Había sido, un joven alegre, el más bromista de sus compañeros. Pero ahora sólo tenía, una idea en mente: morirse. Y, si no intentaba, el suicidio, es porque no tenía, ni fuerzas para ello.

Apático, triste, amargado. ¿Cuál es la causa, por, la,  qué de repente, un muchacho alegre, se convierte en un cadáver viviente?

Con toda seguridad, la muerte de su mejor amigo.

Aquel sábado, fue un día aciago. Javier acababa, de cumplir los diecinueve años, sus padres, le habían regalado un coche, y, fue a estrenarlo con sus amigos. Todo fue bien hasta que a Pedro, el más joven. Y, su  mejor amigo, se le ocurrió, decirle que se lo prestará; al principio se opuso, pero luego, ante la insistencia de todos, cedió; y,  todo iba bien,  hasta que, un camión se cruzó, con ellos; Pedro, no lo pudo esquivar, y, en un instante acabó todo. Murieron, Pedro, y, otro de los chicos, Javier, sufrió fracturas en los brazos, y, piernas; de eso se repuso, de lo que no se pudo, reponer fue del dolor, de la muerte de su amigo, muerte de la que se creía, culpable

A ratos,  le venía a la mente, los momentos, en los que su amigo,  los entretenía, a todos tocando, la mandolina.

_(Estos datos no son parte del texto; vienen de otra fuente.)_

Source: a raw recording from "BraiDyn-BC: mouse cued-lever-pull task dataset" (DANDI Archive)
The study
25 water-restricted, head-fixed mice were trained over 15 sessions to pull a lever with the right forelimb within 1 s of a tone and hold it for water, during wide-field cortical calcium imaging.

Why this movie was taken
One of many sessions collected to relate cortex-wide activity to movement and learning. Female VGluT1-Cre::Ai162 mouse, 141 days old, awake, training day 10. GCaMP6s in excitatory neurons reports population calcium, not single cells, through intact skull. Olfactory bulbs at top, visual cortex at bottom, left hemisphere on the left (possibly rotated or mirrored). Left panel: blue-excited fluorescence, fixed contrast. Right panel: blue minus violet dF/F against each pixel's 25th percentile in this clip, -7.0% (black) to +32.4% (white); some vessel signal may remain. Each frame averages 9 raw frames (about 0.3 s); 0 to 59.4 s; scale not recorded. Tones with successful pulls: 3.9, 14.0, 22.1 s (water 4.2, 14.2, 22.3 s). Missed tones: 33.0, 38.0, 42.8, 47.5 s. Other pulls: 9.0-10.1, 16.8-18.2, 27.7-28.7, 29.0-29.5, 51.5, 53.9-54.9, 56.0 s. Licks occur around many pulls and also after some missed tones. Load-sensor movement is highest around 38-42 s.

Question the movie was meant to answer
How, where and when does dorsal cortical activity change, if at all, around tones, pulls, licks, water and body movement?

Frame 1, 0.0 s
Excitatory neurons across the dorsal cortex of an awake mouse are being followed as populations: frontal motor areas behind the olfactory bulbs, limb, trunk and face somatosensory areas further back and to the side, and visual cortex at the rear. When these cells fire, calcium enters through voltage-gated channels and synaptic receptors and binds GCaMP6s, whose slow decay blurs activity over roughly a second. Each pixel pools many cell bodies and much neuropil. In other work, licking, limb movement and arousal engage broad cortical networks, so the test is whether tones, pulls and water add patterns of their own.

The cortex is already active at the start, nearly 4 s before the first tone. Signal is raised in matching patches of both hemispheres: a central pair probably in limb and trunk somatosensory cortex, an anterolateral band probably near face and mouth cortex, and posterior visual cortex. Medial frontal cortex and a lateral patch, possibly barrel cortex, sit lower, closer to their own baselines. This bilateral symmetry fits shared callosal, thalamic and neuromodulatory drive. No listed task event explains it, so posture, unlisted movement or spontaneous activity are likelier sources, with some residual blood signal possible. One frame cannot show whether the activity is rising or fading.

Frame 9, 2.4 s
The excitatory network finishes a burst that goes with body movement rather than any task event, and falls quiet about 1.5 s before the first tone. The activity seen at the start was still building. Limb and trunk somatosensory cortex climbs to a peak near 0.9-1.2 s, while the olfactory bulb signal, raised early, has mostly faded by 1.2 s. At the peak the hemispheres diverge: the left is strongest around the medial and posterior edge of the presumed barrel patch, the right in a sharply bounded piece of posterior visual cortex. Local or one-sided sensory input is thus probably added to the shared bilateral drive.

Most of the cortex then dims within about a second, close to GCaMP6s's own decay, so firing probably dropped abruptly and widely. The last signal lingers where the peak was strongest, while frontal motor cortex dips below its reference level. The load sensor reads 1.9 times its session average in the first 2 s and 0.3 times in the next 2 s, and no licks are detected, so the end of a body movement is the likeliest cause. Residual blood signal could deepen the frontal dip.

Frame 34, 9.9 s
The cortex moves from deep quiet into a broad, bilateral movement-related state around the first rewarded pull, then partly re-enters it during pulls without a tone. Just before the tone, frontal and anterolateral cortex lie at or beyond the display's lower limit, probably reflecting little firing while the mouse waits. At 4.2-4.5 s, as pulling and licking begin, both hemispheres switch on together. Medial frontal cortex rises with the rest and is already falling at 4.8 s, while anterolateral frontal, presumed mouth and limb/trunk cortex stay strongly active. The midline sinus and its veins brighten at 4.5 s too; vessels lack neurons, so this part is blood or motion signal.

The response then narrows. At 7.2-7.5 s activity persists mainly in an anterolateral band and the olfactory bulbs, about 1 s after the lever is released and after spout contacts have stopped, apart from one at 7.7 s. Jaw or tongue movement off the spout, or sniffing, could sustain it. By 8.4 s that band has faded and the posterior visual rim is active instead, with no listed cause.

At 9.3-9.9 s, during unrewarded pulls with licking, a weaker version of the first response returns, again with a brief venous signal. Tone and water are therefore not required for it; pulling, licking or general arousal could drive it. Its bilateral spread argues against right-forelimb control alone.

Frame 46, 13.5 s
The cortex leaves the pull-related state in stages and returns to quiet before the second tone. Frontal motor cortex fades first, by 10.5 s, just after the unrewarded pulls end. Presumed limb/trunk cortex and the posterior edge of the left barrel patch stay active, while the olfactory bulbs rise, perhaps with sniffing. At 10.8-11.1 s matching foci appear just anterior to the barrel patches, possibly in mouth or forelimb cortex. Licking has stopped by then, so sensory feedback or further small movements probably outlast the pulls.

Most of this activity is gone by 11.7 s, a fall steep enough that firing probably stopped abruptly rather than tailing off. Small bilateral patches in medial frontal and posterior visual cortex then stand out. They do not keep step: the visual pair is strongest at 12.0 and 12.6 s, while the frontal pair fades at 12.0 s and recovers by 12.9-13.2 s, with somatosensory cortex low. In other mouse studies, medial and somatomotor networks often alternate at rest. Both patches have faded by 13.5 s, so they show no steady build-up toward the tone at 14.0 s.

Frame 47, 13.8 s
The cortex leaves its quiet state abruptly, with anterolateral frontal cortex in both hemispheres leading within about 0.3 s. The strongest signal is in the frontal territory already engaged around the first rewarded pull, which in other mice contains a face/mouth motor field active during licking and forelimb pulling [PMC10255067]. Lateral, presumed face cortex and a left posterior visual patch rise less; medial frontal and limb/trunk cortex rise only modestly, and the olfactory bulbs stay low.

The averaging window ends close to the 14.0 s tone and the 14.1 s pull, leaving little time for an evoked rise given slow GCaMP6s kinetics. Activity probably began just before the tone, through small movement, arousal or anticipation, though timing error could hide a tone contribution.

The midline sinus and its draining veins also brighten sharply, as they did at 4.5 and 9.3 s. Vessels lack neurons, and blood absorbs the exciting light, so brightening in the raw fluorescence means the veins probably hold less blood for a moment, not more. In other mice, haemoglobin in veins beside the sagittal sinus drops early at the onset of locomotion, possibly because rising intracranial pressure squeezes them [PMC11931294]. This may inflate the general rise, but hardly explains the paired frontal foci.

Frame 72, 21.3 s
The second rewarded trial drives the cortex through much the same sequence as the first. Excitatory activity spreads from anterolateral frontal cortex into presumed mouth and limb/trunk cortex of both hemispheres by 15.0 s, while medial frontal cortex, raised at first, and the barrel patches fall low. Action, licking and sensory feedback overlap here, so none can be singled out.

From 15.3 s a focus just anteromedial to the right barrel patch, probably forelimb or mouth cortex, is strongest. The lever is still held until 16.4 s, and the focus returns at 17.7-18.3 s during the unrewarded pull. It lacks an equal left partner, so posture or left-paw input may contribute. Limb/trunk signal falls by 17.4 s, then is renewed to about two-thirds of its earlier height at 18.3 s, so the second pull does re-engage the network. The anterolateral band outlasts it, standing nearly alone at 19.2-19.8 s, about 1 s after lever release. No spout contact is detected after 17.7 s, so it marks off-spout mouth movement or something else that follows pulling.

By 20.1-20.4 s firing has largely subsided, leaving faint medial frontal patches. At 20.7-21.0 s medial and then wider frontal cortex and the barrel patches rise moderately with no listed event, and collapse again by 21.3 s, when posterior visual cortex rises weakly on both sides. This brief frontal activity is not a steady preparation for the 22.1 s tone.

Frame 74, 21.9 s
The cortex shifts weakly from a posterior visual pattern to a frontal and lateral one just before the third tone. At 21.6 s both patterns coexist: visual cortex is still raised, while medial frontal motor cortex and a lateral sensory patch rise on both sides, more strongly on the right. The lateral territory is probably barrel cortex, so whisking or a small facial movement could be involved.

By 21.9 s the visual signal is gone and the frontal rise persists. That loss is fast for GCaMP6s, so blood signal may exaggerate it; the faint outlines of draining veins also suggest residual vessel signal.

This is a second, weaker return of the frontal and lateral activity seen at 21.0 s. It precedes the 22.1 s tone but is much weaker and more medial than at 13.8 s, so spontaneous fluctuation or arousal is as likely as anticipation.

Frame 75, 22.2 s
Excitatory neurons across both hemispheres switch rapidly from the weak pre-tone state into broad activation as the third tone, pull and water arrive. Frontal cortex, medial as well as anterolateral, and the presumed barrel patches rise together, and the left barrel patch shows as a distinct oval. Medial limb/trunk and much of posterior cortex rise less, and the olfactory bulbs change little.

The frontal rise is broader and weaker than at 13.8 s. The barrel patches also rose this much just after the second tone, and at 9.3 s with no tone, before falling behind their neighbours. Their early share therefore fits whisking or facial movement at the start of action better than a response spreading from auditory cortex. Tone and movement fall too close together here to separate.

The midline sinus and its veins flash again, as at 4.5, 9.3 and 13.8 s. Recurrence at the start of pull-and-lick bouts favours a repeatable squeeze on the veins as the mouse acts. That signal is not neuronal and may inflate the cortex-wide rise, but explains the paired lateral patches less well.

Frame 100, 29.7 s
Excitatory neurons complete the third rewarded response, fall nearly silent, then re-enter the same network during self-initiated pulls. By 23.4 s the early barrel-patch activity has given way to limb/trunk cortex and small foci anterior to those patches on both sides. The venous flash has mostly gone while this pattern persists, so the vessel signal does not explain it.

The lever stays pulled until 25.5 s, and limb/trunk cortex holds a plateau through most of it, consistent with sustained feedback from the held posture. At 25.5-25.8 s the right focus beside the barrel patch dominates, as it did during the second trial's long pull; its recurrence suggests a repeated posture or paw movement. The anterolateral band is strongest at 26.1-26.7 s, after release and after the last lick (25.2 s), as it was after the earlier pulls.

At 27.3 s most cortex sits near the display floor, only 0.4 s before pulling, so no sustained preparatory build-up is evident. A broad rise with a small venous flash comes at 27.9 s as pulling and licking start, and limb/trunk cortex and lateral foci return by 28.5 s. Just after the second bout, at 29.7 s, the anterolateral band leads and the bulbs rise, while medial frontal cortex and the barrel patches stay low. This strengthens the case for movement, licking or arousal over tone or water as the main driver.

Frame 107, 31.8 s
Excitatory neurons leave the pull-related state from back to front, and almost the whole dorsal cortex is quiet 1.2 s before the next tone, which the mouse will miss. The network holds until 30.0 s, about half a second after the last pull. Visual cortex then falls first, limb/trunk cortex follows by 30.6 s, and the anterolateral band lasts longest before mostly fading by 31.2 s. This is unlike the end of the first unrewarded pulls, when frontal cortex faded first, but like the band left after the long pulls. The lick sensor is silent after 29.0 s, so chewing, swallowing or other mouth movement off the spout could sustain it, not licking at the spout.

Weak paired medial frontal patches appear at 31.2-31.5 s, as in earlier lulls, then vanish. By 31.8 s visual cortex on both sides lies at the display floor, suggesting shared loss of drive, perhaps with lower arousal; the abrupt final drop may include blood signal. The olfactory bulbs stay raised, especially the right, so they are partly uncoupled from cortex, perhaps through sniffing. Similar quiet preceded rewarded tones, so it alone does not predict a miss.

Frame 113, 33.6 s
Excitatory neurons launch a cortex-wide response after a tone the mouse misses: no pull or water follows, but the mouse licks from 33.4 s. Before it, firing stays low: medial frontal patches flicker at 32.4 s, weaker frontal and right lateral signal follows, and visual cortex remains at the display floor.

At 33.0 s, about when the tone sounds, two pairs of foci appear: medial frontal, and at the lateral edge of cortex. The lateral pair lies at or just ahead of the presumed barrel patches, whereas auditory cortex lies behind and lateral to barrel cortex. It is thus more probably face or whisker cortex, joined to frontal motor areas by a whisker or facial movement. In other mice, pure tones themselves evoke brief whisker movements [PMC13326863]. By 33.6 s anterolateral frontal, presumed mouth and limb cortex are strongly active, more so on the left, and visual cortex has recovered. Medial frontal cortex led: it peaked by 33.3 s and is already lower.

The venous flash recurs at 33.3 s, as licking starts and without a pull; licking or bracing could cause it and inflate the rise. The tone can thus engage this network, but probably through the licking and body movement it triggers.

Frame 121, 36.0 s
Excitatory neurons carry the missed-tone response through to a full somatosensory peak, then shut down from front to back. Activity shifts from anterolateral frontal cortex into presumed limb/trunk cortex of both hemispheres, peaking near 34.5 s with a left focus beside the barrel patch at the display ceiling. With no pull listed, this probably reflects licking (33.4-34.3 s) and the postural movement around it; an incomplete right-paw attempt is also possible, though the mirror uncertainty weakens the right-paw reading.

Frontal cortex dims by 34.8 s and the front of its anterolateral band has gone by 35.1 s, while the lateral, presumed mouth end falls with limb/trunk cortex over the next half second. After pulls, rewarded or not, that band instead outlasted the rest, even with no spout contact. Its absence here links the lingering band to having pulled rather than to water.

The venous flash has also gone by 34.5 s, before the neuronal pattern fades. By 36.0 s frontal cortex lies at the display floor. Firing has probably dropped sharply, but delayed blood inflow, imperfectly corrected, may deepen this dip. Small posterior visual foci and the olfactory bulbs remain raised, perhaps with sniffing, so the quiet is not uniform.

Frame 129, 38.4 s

 ¡Si volviese a oírlo! Todo sería distinto. Él volvería a ser el de antes... Pero era imposible: Pedro, no tocaría jamás  la mandolina.

Lo llevaron, a un pueblo, donde sus padres son, propietarios de una casa.

Han ido, porque les han dicho, que si el cambio de aires... y, quieren agotar hasta el último recurso. Frente a la mansión, que ocupan hay, un viejo caserón, que parece en ruinas.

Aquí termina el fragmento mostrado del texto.